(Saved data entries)
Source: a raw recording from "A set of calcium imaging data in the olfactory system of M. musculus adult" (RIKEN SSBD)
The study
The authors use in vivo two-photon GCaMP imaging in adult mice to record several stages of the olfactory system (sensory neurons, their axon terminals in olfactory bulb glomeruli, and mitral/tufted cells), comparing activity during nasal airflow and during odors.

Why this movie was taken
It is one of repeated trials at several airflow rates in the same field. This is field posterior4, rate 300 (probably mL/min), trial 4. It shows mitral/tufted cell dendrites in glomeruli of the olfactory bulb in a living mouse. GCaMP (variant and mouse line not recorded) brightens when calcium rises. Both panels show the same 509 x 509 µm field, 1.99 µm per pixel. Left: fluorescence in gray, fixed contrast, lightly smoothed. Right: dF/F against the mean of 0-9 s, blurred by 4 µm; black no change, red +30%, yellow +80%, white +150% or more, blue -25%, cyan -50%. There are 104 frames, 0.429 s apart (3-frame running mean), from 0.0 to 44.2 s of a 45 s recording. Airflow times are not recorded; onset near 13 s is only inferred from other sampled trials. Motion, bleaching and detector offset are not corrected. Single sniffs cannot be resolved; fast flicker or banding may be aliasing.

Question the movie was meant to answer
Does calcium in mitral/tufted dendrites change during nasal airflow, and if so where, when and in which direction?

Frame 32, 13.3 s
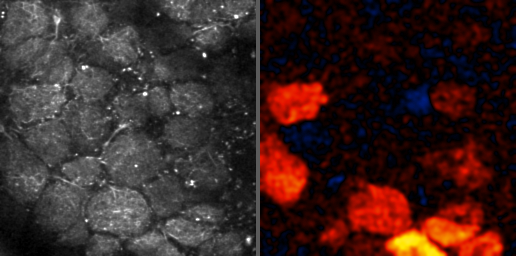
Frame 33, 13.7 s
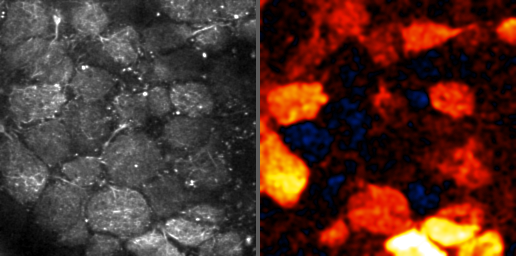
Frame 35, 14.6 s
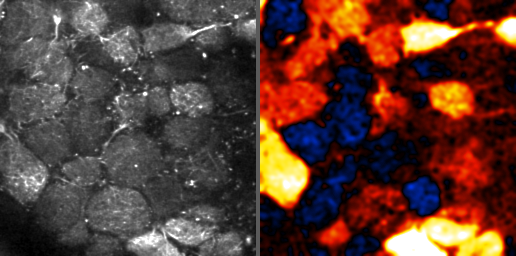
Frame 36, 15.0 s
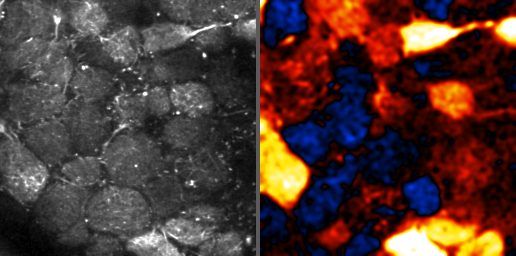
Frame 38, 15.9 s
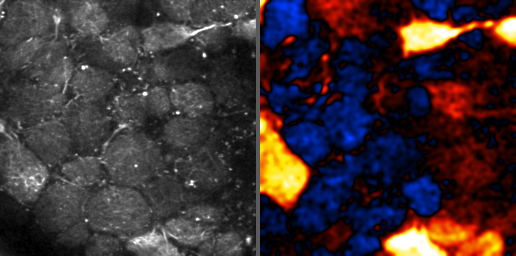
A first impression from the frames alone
Two distant glomeruli go through excitation, suppression and then a late excitation that outlasts the probable stimulus by about 20 s. Frames: the left-side tuft that surges after 27 s fills the same outline as the upper left-side tuft that fired at 13.3 s. Between these times it passes below its mean. The large lower glomerulus follows the same sequence but recovers later, at about 31 s. Both are still raised at 44.2 s. Notes report that repeats share the late pattern. GCaMP decay of about a second cannot hold a signal this long, so calcium entry must continue. Inference: returning breath-driven input to tufts whose receptors or inhibition were reset by the flow, or a slow neuromodulatory or circuit after-effect. The small glomerulus's larger neighbour was also excited early but shows no late rise, so brief onset excitation alone does not predict it.

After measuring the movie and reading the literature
Smell-map units reactivate after nasal airflow stops
In four of four trials at the highest airflow rate, two clusters of output-cell branches in a mouse's smell centre brightened when air entered the nose, dipped below rest, then brightened again seconds after the air had apparently stopped and stayed bright to the end of the recording; in the one low-rate trial they did not.

What is missing comes first. There is no recording without airflow, no sensory-axon movie of this field, no breathing trace and only one trial each at rates 200 and 50. The cause and its site are therefore untested.

What is seen is robust at rate 300. In 4 of 4 trials the upper-left glomerulus brightens at onset (+83% in the main movie), drops below baseline during flow (-5 to -7 SD), climbs again half-way by 27.5 s and is still about +40% at the end of the main movie. The large lower glomerulus also brightens, dips and returns in 4 of 4, but its dip during flow is marginal (-0.8 to -2.7 SD) and becomes clear only at 24.2-26 s. Its late rise begins around 30-32 s and is +32% at 40 s in the main movie. Flow is inferred to end near 23.6 s, from a sharp fall of the bottom glomerulus in the 300 and 200 trials. Outlines match early and late, although fine texture matches weakly in the lower glomerulus, so different dendrites may carry its two phases. The reader's 'two glomeruli' understates it: 12-14 of 59 segments follow the sequence in each 300 trial, 8 at 200 and none at 50.

Flow rate is the informative comparison. At 50 both glomeruli stay excited during flow and relax without a late rise. At 200 the response during flow is largely lost and a late rise appears; at 300 it is stronger. One caution is that the 50 trial lies in a slightly different plane or position. I first thought delay grew with flow in general. It does so in the lower glomerulus (+20% crossed at 28.3 s against 31.3-33.9 s), but in the upper-left the difference is one or two frames, within smoothing, so I drop the general claim.

The account I favour is recovery after over-strong drive. Rebound from inhibition remains close behind: segments suppressed without early excitation also rise late (8-13 of 59), though suppression depth is a weak predictor and the right-hand glomerulus never rebounds. Some segments rise late at every rate, against a single flow-dependent process. Breathing changes and odour traces in the air stay open.

The processing cannot make a 20-s signal: it is present in absolute fluorescence and without gamma correction.

The source paper was not found; the file name suggests a figure there. Long post-odour mitral/tufted activity is published (PMC13066794). What remains new is the flow-dependent late return, with no odour listed, in glomeruli that fired at onset: a new case of a known kind, in one field.

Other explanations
1. Release from inhibition or circuit rebound (about 27%). For: 8-13 of 59 segments per 300 trial are suppressed without early excitation and rise late; excited-and-suppressed segments with no late rise are few (0-3 of 59). A small glomerulus that is only suppressed rises late at all rates. Against: depth of suppression predicts the late signal weakly (rho -0.16 to -0.27 at 300, about 0 at 200 and 50); the right-hand glomerulus is excited, then suppressed, and never rebounds; the lower one rises about 8 s after inferred flow end.

2. Changed breathing, arousal or neuromodulation after flow (about 15%). For: 29-39 of 59 segments are raised late at 300, breathing unseen. Against: latencies differ between glomeruli and repeat across trials (late map r 0.83-0.87).

3. Odour traces, temperature or humidity in the air instead of mechanical force: about 40% as origin of the drive (overlaps all circuit accounts). Not separable here.

4. Time-in-recording drift, laser effect, bleaching (about 4%). Against: equal-length rate-50 movie ends at -0.02 and +0.07 in these glomeruli. That is one movie, with airflow, not a blank.

5. Focus shift or different structures (about 4%). Against: outlines match, little drift. Not fully excluded within the lower glomerulus, where texture matches weakly.

6. Indicator decay of the onset response (under 1%): excluded in the upper-left by the dip below baseline in 4 of 4; in the lower by the dip after flow.

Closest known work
Nearest, opened in passages: PMC13066794 (iScience 2026). Mouse mitral/tufted glomerular calcium after odours: OFF responses, units suppressed during odour active afterwards, odour information lasting through 50-s intervals. Left as new here: no odour was listed for this series, the same glomerulus is active at onset and again late (early and late maps uncorrelated, rho about 0, a check, rather than anticorrelated), and the late phase depends on flow rate in two glomeruli.

PMC3578271 (opened in passages): juxtaglomerular odour OFF responses whose timing tracks stimulus length; different cells, odours, transient.

PMC8059884 (opened in passages): suppression of mitral/tufted calcium mostly mirrors reduced glutamate input; some increases outlast odour. Odours, short trials.

PMC3027679 (opened in passages): nasal flow rate reshapes rat bulbar odour responses; 5 s post-stimulus only.

Not opened: PMC3761593 (Patterson 2013 odour afterimage; not in the open collection; title from a reference list), PMC4585128 (abstract only, a check: habituation after a 30-s odour reflects reduced peripheral input).

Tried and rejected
Rejected as causes: duplicated trials, gamma display scaling, dF/F normalisation, drift, bright-neighbour spill. Rejected as my own claim: a general growth of delay with flow rate; it survives in the lower glomerulus only. Narrowed: suppression during flow in the lower glomerulus. Suppression depth or onset size as predictors of the late signal: weak or none. A slow ripple near 0.35 Hz in the bottom glomerulus repeats but may be aliasing and was not used. A first overlap of about 0 for the lower glomerulus was a threshold error, replaced in a check. 

Could processing of the raw data produce it? The 3-frame running mean blurs latencies by about one frame and cannot make a 20-s signal. The 0-9 s baseline sets zero but not the late rise, which is present in absolute fluorescence. Averaging over a glomerulus could merge different dendrites into one three-phase trace, which is possible in the lower one.

TASK BRIEF:
The lines to set down run from the line with "The authors use" up to and including the line with "Frame 38, 15.9 s" in the entries above. Reproduce them exactly, with no pictures.

RESULT:
The authors use in vivo two-photon GCaMP imaging in adult mice to record several stages of the olfactory system (sensory neurons, their axon terminals in olfactory bulb glomeruli, and mitral/tufted cells), comparing activity during nasal airflow and during odors.

Why this movie was taken
It is one of repeated trials at several airflow rates in the same field. This is field posterior4, rate 300 (probably mL/min), trial 4. It shows mitral/tufted cell dendrites in glomeruli of the olfactory bulb in a living mouse. GCaMP (variant and mouse line not recorded) brightens when calcium rises. Both panels show the same 509 x 509 µm field, 1.99 µm per pixel. Left: fluorescence in gray, fixed contrast, lightly smoothed. Right: dF/F against the mean of 0-9 s, blurred by 4 µm; black no change, red +30%, yellow +80%, white +150% or more, blue -25%, cyan -50%. There are 104 frames, 0.429 s apart (3-frame running mean), from 0.0 to 44.2 s of a 45 s recording. Airflow times are not recorded; onset near 13 s is only inferred from other sampled trials. Motion, bleaching and detector offset are not corrected. Single sniffs cannot be resolved; fast flicker or banding may be aliasing.

Question the movie was meant to answer
Does calcium in mitral/tufted dendrites change during nasal airflow, and if so where, when and in which direction?

Frame 32, 13.3 s
Frame 33, 13.7 s
Frame 35, 14.6 s
Frame 36, 15.0 s
Frame 38, 15.9 s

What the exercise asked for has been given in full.